## YOUR INSTRUCTIONS
Your answer must restate each entry below word for word, with no pictures in it.

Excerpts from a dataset
——————

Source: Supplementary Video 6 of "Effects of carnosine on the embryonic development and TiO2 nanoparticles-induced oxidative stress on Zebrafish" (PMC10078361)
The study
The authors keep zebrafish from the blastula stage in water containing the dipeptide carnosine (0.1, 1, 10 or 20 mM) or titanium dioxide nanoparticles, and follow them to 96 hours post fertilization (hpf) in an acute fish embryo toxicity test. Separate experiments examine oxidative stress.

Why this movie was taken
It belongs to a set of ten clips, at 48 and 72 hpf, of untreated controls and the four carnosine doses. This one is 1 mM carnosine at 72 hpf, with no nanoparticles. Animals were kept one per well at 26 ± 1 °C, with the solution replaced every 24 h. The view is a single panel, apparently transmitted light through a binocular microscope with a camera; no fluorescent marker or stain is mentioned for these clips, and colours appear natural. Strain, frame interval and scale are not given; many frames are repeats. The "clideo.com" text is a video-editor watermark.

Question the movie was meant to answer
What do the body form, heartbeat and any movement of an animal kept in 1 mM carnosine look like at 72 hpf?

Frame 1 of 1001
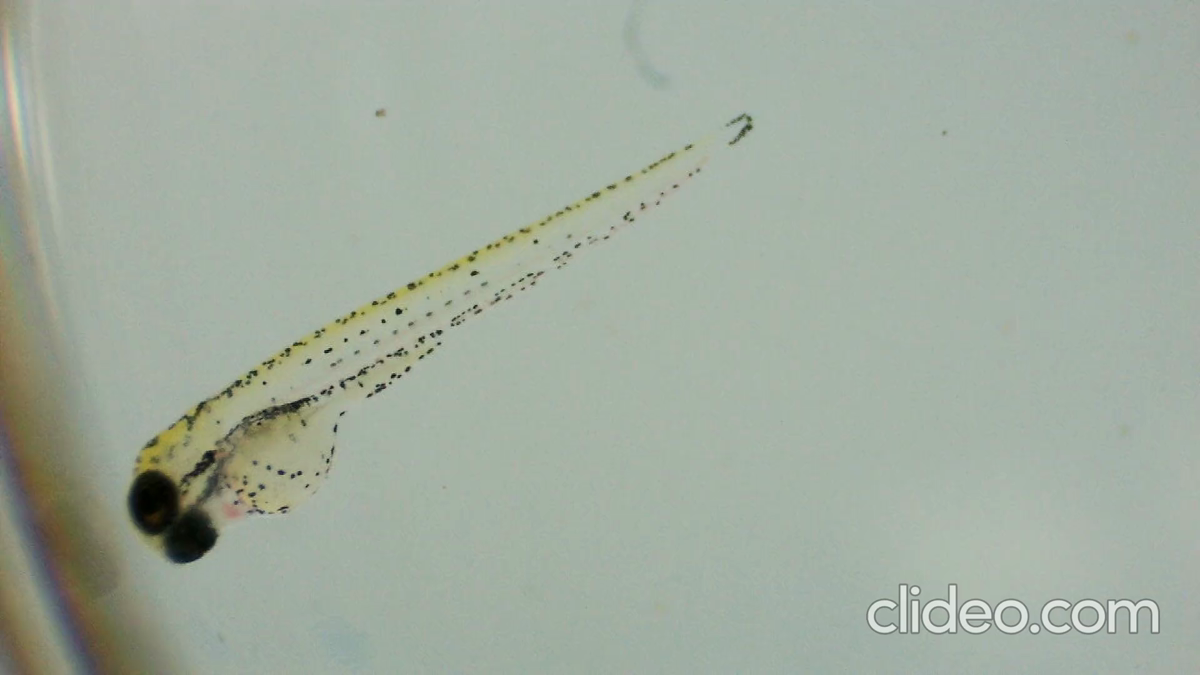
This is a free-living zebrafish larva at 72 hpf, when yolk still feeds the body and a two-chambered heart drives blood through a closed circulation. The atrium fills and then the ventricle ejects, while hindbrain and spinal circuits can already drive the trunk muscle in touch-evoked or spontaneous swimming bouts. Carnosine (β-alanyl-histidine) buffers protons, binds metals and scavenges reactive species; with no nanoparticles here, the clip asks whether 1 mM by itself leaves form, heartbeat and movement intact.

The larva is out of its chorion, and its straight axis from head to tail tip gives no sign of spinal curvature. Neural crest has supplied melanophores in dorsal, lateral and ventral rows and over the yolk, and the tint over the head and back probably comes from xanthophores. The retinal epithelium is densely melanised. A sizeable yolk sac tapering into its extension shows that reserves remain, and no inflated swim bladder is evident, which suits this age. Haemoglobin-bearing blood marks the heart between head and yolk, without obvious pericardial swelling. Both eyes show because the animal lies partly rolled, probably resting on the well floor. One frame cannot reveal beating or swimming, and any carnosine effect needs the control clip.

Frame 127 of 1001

——————

## TASK RESULT
Source: Supplementary Video 6 of "Effects of carnosine on the embryonic development and TiO2 nanoparticles-induced oxidative stress on Zebrafish" (PMC10078361)
The study
The authors keep zebrafish from the blastula stage in water containing the dipeptide carnosine (0.1, 1, 10 or 20 mM) or titanium dioxide nanoparticles, and follow them to 96 hours post fertilization (hpf) in an acute fish embryo toxicity test. Separate experiments examine oxidative stress.

Why this movie was taken
It belongs to a set of ten clips, at 48 and 72 hpf, of untreated controls and the four carnosine doses. This one is 1 mM carnosine at 72 hpf, with no nanoparticles. Animals were kept one per well at 26 ± 1 °C, with the solution replaced every 24 h. The view is a single panel, apparently transmitted light through a binocular microscope with a camera; no fluorescent marker or stain is mentioned for these clips, and colours appear natural. Strain, frame interval and scale are not given; many frames are repeats. The "clideo.com" text is a video-editor watermark.

Question the movie was meant to answer
What do the body form, heartbeat and any movement of an animal kept in 1 mM carnosine look like at 72 hpf?

Frame 1 of 1001
This is a free-living zebrafish larva at 72 hpf, when yolk still feeds the body and a two-chambered heart drives blood through a closed circulation. The atrium fills and then the ventricle ejects, while hindbrain and spinal circuits can already drive the trunk muscle in touch-evoked or spontaneous swimming bouts. Carnosine (β-alanyl-histidine) buffers protons, binds metals and scavenges reactive species; with no nanoparticles here, the clip asks whether 1 mM by itself leaves form, heartbeat and movement intact.

The larva is out of its chorion, and its straight axis from head to tail tip gives no sign of spinal curvature. Neural crest has supplied melanophores in dorsal, lateral and ventral rows and over the yolk, and the tint over the head and back probably comes from xanthophores. The retinal epithelium is densely melanised. A sizeable yolk sac tapering into its extension shows that reserves remain, and no inflated swim bladder is evident, which suits this age. Haemoglobin-bearing blood marks the heart between head and yolk, without obvious pericardial swelling. Both eyes show because the animal lies partly rolled, probably resting on the well floor. One frame cannot reveal beating or swimming, and any carnosine effect needs the control clip.

Frame 127 of 1001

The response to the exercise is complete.